(The task) Wherever "migration" turns up in the entries, copy out the line that holds it.
---- Listed records
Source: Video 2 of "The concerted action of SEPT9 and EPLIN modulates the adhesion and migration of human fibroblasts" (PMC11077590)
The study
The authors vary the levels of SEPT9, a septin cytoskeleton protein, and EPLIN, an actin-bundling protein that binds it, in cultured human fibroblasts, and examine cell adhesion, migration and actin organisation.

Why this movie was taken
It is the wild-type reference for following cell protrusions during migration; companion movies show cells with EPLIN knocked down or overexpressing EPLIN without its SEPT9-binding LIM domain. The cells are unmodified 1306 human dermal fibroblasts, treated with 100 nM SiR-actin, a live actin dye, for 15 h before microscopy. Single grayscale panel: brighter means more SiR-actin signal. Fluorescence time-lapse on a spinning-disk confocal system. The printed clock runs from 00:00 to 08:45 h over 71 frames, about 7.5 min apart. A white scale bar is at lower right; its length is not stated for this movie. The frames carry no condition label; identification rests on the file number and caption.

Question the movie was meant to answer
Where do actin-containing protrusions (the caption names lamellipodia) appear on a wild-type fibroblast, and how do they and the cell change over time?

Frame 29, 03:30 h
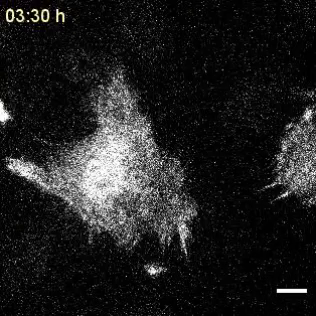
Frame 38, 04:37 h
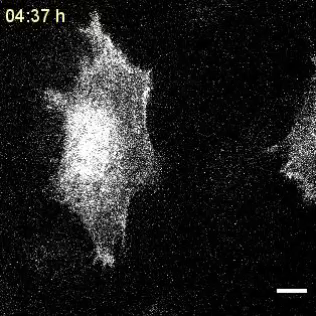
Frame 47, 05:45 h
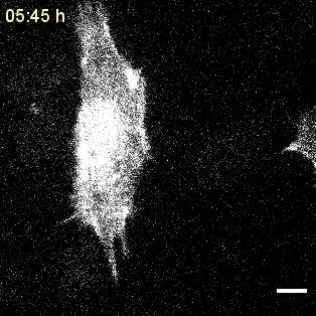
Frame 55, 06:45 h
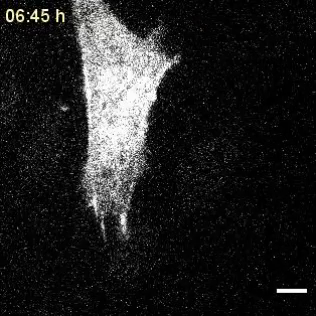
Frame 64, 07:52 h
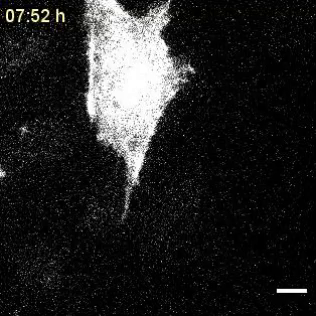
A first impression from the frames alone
SiR-actin signal climbs for hours, beginning while the cell elongates and well before it compacts. Seen: a bright body zone first stands out at about 02:45–03:00, as the contact thins. It strengthens through elongation (04:37–05:45), and much of the cell is saturated by 08:45. The open background stays dark, as the earlier notes recorded. The cell was already 15 h in dye, so simple loading should be near its plateau (established expectation, not tested here). Inference: rounding alone cannot easily explain a rise that starts during elongation. Candidates are a real gain in polymer after loss of contact, jasplakinolide-like stabilisation by the dye, slower dye efflux, gradual thickening, focus change, or light stress. If the dye causes it, the late stall is not normal wild-type behaviour.

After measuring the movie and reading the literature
Fibroblast brightens partly because it gets smaller
In one live actin movie, one fibroblast doubles in average brightness over six hours; its shrinking outline explains the first step and the ups and downs, but a slow rise in total signal remains that cannot be called new actin, because dye build-up, thickening, slow drift or another label would look the same.

The first reader saw one fibroblast brighten for hours after parting from its neighbour and argued that rounding could not explain it, because the climb begins during elongation. No raw z-stack, height measurement or second wild-type movie exists here, so thickening and any biological cause stay untested.

The brightening is real in this 1 cell. Its mean rises from 91-94 to 180 between about 03:00 and 08:45, and saturated pixels from 1% to 38%. Body and edge both brighten. The bright body zone, however, is visible already at frames 13-19.

The timing argument fails. As the cell lengthens it narrows (182 to 264 px long, 150 to 92 px wide), and its footprint falls 13% just as the mean jumps 26%. With the whole cell in view, brightness follows area to the power -1.15 plus 10% per hour; the link beats all circular shifts, though 19 frames cannot give p below 0.07. The mean falls when the cell re-spreads. Lagged changes in Video 3 show the same link (slope -0.92, 29 pairs); Video 4 shows it weakly (-0.45, 12 pairs), with one of two runs lacking it. In one Video 3 run the mean climbs 24% per hour with total signal flat, so shape alone can produce a strong climb.

But shape is not the main part throughout. In frames 26-44 integrated signal rises 22%, so only about 30% of the net log rise goes with area. Later the area term weakens (-0.59), cropping confounds it, and the edge band and brightest zone follow area poorly.

The remaining rise is unassigned. It is absent in 3 of 3 Video 3 runs and clear in 1 of 2 Video 4 runs. Slow dye uptake has been reported at 7% per hour in chick embryos; efflux limits this dye in U-2 OS cells. Projection is unstated for this movie. Global drift is not excluded: a dim oval and the cell's core rise at about 3.5% per hour, although background falls. A polymer gain after contact loss rests on one event, and the neighbour shows no sustained rise.

One labelling oddity needs the authors' metadata: other objects in the field are only faint ovals, unlike the dye staining in Fig 7.

The paper discusses only where protrusions form; the figures opened (2, 3, 5-7, S4, S5) show no brightness over time. Verdict: real brightening, partly shape, the rest unexplained; low interest.

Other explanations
For the remaining rise in total signal (about 6-10% per h early, 3% per h after f45):
Dye accumulation or slower efflux in this cell, 30%. For: 7% per h uptake at 50 nM in chick embryos; efflux limits SiR-actin in U-2 OS; the edge band also rises, 13% per h with only a weak area term (f26-44). Against: 15 h preloading; no rise in V3 in 3 of 3 runs.
Axial sampling/projection or out-of-focus light, 25%. Projection for this movie is not stated. No clean focus measure is possible here: edge gradient rises 11->22 with brightness.
Rising sparse reporter, 20% (see novel case).
Slow global drift in gain or illumination, 10%. Against: background falls. For: one dim oval rises 3.5% per h (p=0.055) and the cell's fixed-area core rises 3.6% per h, the same rate, though the core is saturating. I cannot exclude it.
F-actin gain after contact loss, or dye-driven stabilisation, 10%. One event; the former neighbour shows no sustained rise (median 58.7-102, 52.9 at f35; partly out of frame).
Remaining 5% unspecified. Bleaching has the wrong sign. Black clipping does not fit: background sits above zero with 6-8% zero pixels.

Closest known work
PMC8303455 (opened): SiR-actin signal in chick embryos rises linearly (7% per h at 50 nM, 21% per h at 240 nM), then declines. Same: hours-long rise of similar rate. Different: whole tissue, dye present from the start. What is left as new is only a single preloaded fibroblast where the rise is superposed on shape changes.
PMC12684325 (opened): efflux limits SiR-actin in U-2 OS; SiR-actin can induce non-physiological actin phenotypes. Same dye; no shape-linked single-cell time course in the passages read.
PMC5552318 (not opened, abstract): jasplakinolide and cell rounding. PMC4761371 (not opened, abstract): contact inhibition of locomotion.
That projected brightness depends on thickness is established knowledge; searches in checks gave no specific paper.

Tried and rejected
Earlier statement that shape explains about half: withdrawn as a general figure; it holds only for f26-71, where area is cropped. Simple pooled area slopes in V3/V4 (+0.09, -0.10) pool different runs and drift; lagged differences were used instead, and both are reported. V4 mean has no clear trend with time (rho -0.19), V3 falls (rho -0.64). Edge band and brightest-3,000-px zone have weak area exponents (-0.41, -0.55 early; -0.54, -0.16 late), against a uniform shape effect; only the middle body zone follows -1.09 early, and -0.18 late. Watershed separation of touching cells is unreliable in f1-12. Detrended integrated signal correlates with area -0.48 (f26-44) and +0.50 (f26-71), so it is not independent of area. V3/V4 cells leave the frame (48 of 84 and 21 of 63 measured frames fully inside).
--------
(Written response)
Source: Video 2 of "The concerted action of SEPT9 and EPLIN modulates the adhesion and migration of human fibroblasts" (PMC11077590)
The authors vary the levels of SEPT9, a septin cytoskeleton protein, and EPLIN, an actin-bundling protein that binds it, in cultured human fibroblasts, and examine cell adhesion, migration and actin organisation.
It is the wild-type reference for following cell protrusions during migration; companion movies show cells with EPLIN knocked down or overexpressing EPLIN without its SEPT9-binding LIM domain. The cells are unmodified 1306 human dermal fibroblasts, treated with 100 nM SiR-actin, a live actin dye, for 15 h before microscopy. Single grayscale panel: brighter means more SiR-actin signal. Fluorescence time-lapse on a spinning-disk confocal system. The printed clock runs from 00:00 to 08:45 h over 71 frames, about 7.5 min apart. A white scale bar is at lower right; its length is not stated for this movie. The frames carry no condition label; identification rests on the file number and caption.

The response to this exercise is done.